DESCRIPTION OF THE TASK: Please transcribe the data that follows exactly as given, leaving out every picture.

DATA TO EXAMINE:
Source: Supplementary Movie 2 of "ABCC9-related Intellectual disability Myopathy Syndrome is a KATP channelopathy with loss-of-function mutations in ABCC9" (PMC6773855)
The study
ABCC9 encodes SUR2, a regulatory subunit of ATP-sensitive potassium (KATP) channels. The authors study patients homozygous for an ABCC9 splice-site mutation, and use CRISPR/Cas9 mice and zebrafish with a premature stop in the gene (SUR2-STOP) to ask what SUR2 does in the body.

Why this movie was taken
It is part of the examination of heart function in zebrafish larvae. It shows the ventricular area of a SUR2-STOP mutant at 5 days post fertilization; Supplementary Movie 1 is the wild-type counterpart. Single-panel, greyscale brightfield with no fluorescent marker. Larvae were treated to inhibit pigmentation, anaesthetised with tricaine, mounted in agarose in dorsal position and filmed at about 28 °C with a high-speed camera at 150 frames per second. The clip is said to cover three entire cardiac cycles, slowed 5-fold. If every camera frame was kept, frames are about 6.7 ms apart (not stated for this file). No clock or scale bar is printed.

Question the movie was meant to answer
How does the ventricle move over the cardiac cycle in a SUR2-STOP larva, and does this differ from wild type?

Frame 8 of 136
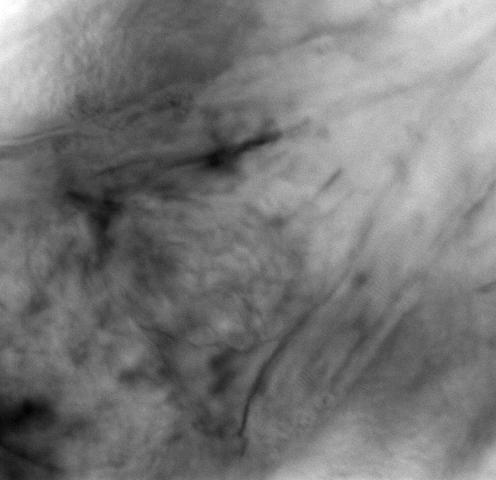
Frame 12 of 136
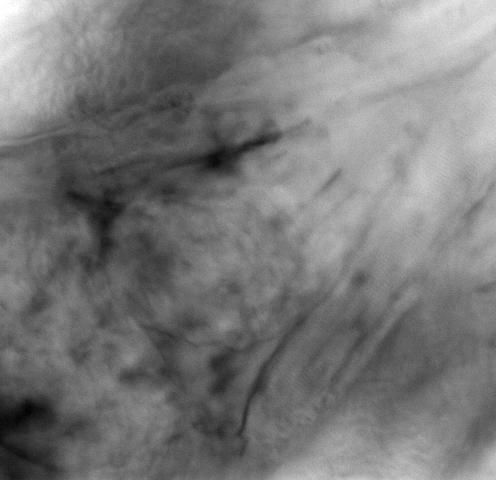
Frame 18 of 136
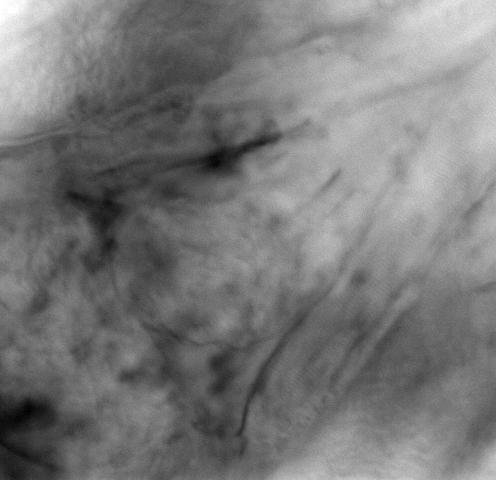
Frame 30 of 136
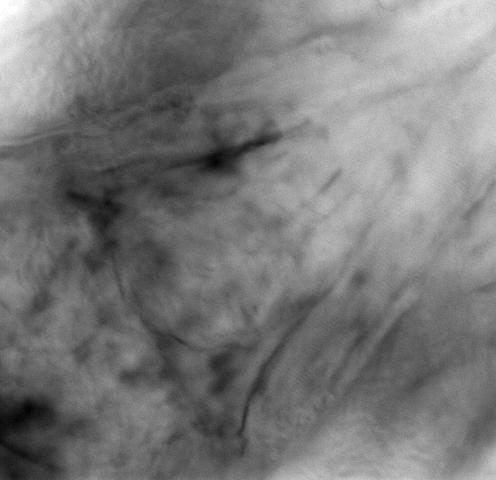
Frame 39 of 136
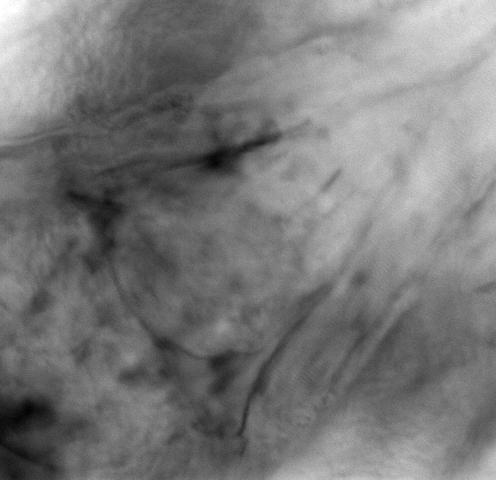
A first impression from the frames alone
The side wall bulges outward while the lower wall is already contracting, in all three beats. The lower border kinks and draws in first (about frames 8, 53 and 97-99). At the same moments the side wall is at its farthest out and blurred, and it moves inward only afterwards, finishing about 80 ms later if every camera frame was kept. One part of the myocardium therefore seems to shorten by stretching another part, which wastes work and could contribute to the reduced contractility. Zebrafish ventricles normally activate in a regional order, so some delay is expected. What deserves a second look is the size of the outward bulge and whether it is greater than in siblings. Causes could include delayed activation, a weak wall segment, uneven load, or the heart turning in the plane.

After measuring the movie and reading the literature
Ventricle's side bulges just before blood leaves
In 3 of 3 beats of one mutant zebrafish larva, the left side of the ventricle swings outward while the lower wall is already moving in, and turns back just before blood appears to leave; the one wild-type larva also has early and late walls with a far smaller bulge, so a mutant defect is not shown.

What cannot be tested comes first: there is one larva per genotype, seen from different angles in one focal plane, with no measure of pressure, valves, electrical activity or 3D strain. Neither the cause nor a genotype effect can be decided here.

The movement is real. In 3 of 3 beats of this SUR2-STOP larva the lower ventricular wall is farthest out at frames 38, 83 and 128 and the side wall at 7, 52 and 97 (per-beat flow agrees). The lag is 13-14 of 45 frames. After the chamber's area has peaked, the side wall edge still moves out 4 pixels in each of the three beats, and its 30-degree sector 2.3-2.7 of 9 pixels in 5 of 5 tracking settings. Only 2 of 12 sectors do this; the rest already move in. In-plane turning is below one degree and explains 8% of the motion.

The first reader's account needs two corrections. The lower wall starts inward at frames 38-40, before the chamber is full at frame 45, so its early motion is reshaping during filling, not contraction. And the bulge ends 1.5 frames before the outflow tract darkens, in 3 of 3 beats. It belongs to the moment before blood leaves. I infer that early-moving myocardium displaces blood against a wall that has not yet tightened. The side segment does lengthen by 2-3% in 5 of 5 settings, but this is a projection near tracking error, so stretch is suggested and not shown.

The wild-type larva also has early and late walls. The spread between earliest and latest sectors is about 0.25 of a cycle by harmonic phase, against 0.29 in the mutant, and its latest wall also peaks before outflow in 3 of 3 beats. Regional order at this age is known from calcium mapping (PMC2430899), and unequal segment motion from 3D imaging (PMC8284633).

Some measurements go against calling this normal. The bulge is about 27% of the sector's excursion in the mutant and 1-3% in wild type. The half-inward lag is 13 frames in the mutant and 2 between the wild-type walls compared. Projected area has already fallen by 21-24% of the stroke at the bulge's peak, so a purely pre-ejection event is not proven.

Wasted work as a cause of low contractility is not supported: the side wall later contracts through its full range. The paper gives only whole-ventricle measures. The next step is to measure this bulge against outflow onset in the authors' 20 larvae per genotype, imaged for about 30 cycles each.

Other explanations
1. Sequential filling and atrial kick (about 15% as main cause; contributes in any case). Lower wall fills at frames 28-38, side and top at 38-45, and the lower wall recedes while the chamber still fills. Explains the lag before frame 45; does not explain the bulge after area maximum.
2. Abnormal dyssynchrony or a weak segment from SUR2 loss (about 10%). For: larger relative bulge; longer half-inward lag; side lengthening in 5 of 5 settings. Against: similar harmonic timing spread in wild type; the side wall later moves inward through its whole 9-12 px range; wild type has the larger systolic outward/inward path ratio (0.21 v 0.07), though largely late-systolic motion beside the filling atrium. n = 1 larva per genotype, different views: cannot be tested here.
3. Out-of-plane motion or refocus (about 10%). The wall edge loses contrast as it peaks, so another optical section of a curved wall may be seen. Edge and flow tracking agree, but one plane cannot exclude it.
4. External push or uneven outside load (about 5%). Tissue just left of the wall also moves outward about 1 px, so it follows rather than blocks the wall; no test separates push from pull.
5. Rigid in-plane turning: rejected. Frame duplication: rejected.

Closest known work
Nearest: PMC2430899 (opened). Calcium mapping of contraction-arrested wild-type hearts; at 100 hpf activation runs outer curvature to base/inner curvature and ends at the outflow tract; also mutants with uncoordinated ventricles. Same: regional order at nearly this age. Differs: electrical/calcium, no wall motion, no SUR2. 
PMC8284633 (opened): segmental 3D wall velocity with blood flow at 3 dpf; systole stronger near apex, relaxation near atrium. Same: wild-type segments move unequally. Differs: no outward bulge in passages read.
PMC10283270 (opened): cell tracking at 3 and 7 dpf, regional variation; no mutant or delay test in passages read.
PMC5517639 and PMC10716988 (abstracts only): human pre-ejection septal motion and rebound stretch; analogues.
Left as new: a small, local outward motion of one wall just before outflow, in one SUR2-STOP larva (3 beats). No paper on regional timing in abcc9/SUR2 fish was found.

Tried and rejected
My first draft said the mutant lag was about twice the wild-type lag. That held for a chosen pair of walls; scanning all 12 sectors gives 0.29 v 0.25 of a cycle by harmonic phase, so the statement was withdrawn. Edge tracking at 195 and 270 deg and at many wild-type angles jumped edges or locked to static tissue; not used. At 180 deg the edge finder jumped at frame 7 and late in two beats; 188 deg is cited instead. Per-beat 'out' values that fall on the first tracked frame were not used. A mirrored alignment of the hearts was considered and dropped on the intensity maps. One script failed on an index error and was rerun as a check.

EXERCISE OUTPUT:
Source: Supplementary Movie 2 of "ABCC9-related Intellectual disability Myopathy Syndrome is a KATP channelopathy with loss-of-function mutations in ABCC9" (PMC6773855)
The study
ABCC9 encodes SUR2, a regulatory subunit of ATP-sensitive potassium (KATP) channels. The authors study patients homozygous for an ABCC9 splice-site mutation, and use CRISPR/Cas9 mice and zebrafish with a premature stop in the gene (SUR2-STOP) to ask what SUR2 does in the body.

Why this movie was taken
It is part of the examination of heart function in zebrafish larvae. It shows the ventricular area of a SUR2-STOP mutant at 5 days post fertilization; Supplementary Movie 1 is the wild-type counterpart. Single-panel, greyscale brightfield with no fluorescent marker. Larvae were treated to inhibit pigmentation, anaesthetised with tricaine, mounted in agarose in dorsal position and filmed at about 28 °C with a high-speed camera at 150 frames per second. The clip is said to cover three entire cardiac cycles, slowed 5-fold. If every camera frame was kept, frames are about 6.7 ms apart (not stated for this file). No clock or scale bar is printed.

Question the movie was meant to answer
How does the ventricle move over the cardiac cycle in a SUR2-STOP larva, and does this differ from wild type?

Frame 8 of 136
Frame 12 of 136
Frame 18 of 136
Frame 30 of 136
Frame 39 of 136
A first impression from the frames alone
The side wall bulges outward while the lower wall is already contracting, in all three beats. The lower border kinks and draws in first (about frames 8, 53 and 97-99). At the same moments the side wall is at its farthest out and blurred, and it moves inward only afterwards, finishing about 80 ms later if every camera frame was kept. One part of the myocardium therefore seems to shorten by stretching another part, which wastes work and could contribute to the reduced contractility. Zebrafish ventricles normally activate in a regional order, so some delay is expected. What deserves a second look is the size of the outward bulge and whether it is greater than in siblings. Causes could include delayed activation, a weak wall segment, uneven load, or the heart turning in the plane.

After measuring the movie and reading the literature
Ventricle's side bulges just before blood leaves
In 3 of 3 beats of one mutant zebrafish larva, the left side of the ventricle swings outward while the lower wall is already moving in, and turns back just before blood appears to leave; the one wild-type larva also has early and late walls with a far smaller bulge, so a mutant defect is not shown.

What cannot be tested comes first: there is one larva per genotype, seen from different angles in one focal plane, with no measure of pressure, valves, electrical activity or 3D strain. Neither the cause nor a genotype effect can be decided here.

The movement is real. In 3 of 3 beats of this SUR2-STOP larva the lower ventricular wall is farthest out at frames 38, 83 and 128 and the side wall at 7, 52 and 97 (per-beat flow agrees). The lag is 13-14 of 45 frames. After the chamber's area has peaked, the side wall edge still moves out 4 pixels in each of the three beats, and its 30-degree sector 2.3-2.7 of 9 pixels in 5 of 5 tracking settings. Only 2 of 12 sectors do this; the rest already move in. In-plane turning is below one degree and explains 8% of the motion.

The first reader's account needs two corrections. The lower wall starts inward at frames 38-40, before the chamber is full at frame 45, so its early motion is reshaping during filling, not contraction. And the bulge ends 1.5 frames before the outflow tract darkens, in 3 of 3 beats. It belongs to the moment before blood leaves. I infer that early-moving myocardium displaces blood against a wall that has not yet tightened. The side segment does lengthen by 2-3% in 5 of 5 settings, but this is a projection near tracking error, so stretch is suggested and not shown.

The wild-type larva also has early and late walls. The spread between earliest and latest sectors is about 0.25 of a cycle by harmonic phase, against 0.29 in the mutant, and its latest wall also peaks before outflow in 3 of 3 beats. Regional order at this age is known from calcium mapping (PMC2430899), and unequal segment motion from 3D imaging (PMC8284633).

Some measurements go against calling this normal. The bulge is about 27% of the sector's excursion in the mutant and 1-3% in wild type. The half-inward lag is 13 frames in the mutant and 2 between the wild-type walls compared. Projected area has already fallen by 21-24% of the stroke at the bulge's peak, so a purely pre-ejection event is not proven.

Wasted work as a cause of low contractility is not supported: the side wall later contracts through its full range. The paper gives only whole-ventricle measures. The next step is to measure this bulge against outflow onset in the authors' 20 larvae per genotype, imaged for about 30 cycles each.

Other explanations
1. Sequential filling and atrial kick (about 15% as main cause; contributes in any case). Lower wall fills at frames 28-38, side and top at 38-45, and the lower wall recedes while the chamber still fills. Explains the lag before frame 45; does not explain the bulge after area maximum.
2. Abnormal dyssynchrony or a weak segment from SUR2 loss (about 10%). For: larger relative bulge; longer half-inward lag; side lengthening in 5 of 5 settings. Against: similar harmonic timing spread in wild type; the side wall later moves inward through its whole 9-12 px range; wild type has the larger systolic outward/inward path ratio (0.21 v 0.07), though largely late-systolic motion beside the filling atrium. n = 1 larva per genotype, different views: cannot be tested here.
3. Out-of-plane motion or refocus (about 10%). The wall edge loses contrast as it peaks, so another optical section of a curved wall may be seen. Edge and flow tracking agree, but one plane cannot exclude it.
4. External push or uneven outside load (about 5%). Tissue just left of the wall also moves outward about 1 px, so it follows rather than blocks the wall; no test separates push from pull.
5. Rigid in-plane turning: rejected. Frame duplication: rejected.

Closest known work
Nearest: PMC2430899 (opened). Calcium mapping of contraction-arrested wild-type hearts; at 100 hpf activation runs outer curvature to base/inner curvature and ends at the outflow tract; also mutants with uncoordinated ventricles. Same: regional order at nearly this age. Differs: electrical/calcium, no wall motion, no SUR2. 
PMC8284633 (opened): segmental 3D wall velocity with blood flow at 3 dpf; systole stronger near apex, relaxation near atrium. Same: wild-type segments move unequally. Differs: no outward bulge in passages read.
PMC10283270 (opened): cell tracking at 3 and 7 dpf, regional variation; no mutant or delay test in passages read.
PMC5517639 and PMC10716988 (abstracts only): human pre-ejection septal motion and rebound stretch; analogues.
Left as new: a small, local outward motion of one wall just before outflow, in one SUR2-STOP larva (3 beats). No paper on regional timing in abcc9/SUR2 fish was found.

Tried and rejected
My first draft said the mutant lag was about twice the wild-type lag. That held for a chosen pair of walls; scanning all 12 sectors gives 0.29 v 0.25 of a cycle by harmonic phase, so the statement was withdrawn. Edge tracking at 195 and 270 deg and at many wild-type angles jumped edges or locked to static tissue; not used. At 180 deg the edge finder jumped at frame 7 and late in two beats; 188 deg is cited instead. Per-beat 'out' values that fall on the first tracked frame were not used. A mirrored alignment of the hearts was considered and dropped on the intensity maps. One script failed on an index error and was rerun as a check.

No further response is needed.